*How to complete this task*
Each line of the entries that contains the word "Source" adds one. Reply with the resulting number only.
══════════════════════════════
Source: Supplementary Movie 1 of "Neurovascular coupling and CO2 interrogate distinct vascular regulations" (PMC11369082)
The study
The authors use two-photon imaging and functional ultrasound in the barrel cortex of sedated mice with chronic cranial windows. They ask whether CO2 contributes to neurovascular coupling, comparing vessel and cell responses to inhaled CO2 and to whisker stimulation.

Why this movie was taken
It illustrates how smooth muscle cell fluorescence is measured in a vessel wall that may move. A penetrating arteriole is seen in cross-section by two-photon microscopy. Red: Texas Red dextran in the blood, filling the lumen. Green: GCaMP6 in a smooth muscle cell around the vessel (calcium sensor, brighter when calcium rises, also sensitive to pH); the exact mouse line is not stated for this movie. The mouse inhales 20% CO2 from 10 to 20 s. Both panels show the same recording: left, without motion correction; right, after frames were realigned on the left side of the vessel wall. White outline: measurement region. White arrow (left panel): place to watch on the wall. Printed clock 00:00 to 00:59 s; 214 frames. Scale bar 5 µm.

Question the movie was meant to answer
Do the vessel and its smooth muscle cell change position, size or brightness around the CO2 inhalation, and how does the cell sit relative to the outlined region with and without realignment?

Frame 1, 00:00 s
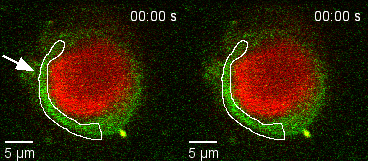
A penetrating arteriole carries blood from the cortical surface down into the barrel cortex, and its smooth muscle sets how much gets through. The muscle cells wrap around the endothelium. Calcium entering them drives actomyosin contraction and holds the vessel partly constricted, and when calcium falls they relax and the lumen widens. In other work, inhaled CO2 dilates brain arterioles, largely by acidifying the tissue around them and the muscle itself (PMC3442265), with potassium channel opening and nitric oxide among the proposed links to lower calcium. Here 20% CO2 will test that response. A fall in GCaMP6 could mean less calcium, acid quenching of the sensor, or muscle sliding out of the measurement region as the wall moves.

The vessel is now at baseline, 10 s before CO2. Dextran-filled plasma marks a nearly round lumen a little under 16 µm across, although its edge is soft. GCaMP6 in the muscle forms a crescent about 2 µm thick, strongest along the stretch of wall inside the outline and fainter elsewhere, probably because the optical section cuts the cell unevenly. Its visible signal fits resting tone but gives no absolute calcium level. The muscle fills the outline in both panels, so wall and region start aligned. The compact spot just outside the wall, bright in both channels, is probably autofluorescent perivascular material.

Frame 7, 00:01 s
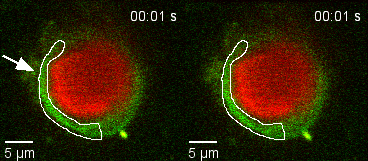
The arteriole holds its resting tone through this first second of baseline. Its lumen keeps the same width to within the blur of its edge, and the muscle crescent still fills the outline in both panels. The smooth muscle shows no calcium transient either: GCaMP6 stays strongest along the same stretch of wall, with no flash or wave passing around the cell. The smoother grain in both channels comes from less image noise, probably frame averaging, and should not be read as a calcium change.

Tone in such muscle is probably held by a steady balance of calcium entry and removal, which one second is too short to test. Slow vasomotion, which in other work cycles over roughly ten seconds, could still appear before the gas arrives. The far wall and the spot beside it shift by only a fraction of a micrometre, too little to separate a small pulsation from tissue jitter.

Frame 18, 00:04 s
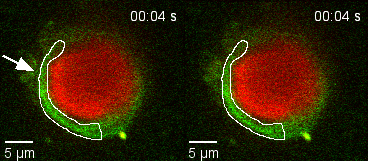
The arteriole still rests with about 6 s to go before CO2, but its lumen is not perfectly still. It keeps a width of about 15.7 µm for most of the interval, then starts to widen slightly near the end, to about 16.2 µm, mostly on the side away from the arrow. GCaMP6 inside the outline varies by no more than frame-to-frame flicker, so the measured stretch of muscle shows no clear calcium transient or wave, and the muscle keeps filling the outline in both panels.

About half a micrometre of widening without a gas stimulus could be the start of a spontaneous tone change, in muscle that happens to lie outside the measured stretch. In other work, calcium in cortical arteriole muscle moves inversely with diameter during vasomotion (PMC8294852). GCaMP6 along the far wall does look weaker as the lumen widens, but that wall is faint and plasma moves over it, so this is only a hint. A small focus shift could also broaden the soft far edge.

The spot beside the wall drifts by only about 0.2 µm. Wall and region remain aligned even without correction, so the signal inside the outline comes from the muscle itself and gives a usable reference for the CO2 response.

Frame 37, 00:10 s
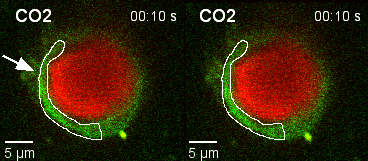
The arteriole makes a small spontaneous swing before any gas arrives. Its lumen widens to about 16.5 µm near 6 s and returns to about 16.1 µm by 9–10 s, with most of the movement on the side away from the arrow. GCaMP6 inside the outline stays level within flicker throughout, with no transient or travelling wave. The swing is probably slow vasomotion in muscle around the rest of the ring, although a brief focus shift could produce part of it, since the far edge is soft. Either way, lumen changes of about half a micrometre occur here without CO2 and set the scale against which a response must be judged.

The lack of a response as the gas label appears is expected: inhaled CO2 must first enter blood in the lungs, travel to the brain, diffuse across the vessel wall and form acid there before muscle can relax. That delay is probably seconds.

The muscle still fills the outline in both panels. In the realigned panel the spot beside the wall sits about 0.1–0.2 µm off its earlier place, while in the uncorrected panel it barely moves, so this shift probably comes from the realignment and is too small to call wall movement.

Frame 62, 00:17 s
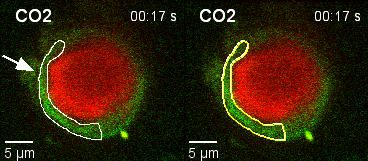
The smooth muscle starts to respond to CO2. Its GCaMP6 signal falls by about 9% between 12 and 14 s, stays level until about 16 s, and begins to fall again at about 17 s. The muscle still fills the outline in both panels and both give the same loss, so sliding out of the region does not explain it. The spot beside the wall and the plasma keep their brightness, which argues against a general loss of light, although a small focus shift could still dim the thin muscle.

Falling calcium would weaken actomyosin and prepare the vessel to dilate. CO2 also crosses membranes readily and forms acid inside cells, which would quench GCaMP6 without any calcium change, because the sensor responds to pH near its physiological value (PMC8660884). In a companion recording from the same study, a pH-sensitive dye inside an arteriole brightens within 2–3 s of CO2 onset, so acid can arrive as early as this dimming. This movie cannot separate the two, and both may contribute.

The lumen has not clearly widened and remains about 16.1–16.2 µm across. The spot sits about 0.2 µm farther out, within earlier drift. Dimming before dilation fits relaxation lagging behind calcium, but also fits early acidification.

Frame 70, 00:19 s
══════════════════════════════
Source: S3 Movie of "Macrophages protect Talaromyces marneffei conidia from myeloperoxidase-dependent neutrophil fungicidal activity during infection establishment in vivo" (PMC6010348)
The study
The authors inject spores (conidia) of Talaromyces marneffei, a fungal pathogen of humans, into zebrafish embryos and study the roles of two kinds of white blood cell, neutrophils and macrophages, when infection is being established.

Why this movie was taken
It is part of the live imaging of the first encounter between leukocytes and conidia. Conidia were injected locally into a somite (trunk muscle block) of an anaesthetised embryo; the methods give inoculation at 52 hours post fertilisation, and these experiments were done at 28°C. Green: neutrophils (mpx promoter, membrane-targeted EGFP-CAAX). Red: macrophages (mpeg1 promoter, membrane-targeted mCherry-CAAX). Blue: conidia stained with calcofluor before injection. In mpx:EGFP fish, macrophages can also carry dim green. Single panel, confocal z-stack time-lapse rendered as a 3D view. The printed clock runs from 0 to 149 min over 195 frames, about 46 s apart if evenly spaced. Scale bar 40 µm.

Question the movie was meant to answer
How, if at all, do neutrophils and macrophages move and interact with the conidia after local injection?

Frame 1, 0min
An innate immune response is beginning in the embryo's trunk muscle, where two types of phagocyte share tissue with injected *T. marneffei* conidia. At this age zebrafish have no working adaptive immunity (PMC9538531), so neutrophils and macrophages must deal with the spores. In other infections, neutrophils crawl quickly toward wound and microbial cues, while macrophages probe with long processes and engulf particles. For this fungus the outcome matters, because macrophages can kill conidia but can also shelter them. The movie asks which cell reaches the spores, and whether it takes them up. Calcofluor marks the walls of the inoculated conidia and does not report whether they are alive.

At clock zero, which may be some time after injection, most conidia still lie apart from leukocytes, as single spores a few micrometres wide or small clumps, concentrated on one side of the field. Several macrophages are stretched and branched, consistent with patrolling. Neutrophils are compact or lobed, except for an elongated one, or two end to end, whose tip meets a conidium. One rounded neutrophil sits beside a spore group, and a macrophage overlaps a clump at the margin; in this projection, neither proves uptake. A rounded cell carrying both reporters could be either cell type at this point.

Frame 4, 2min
══════════════════════════════
*Answer area*
2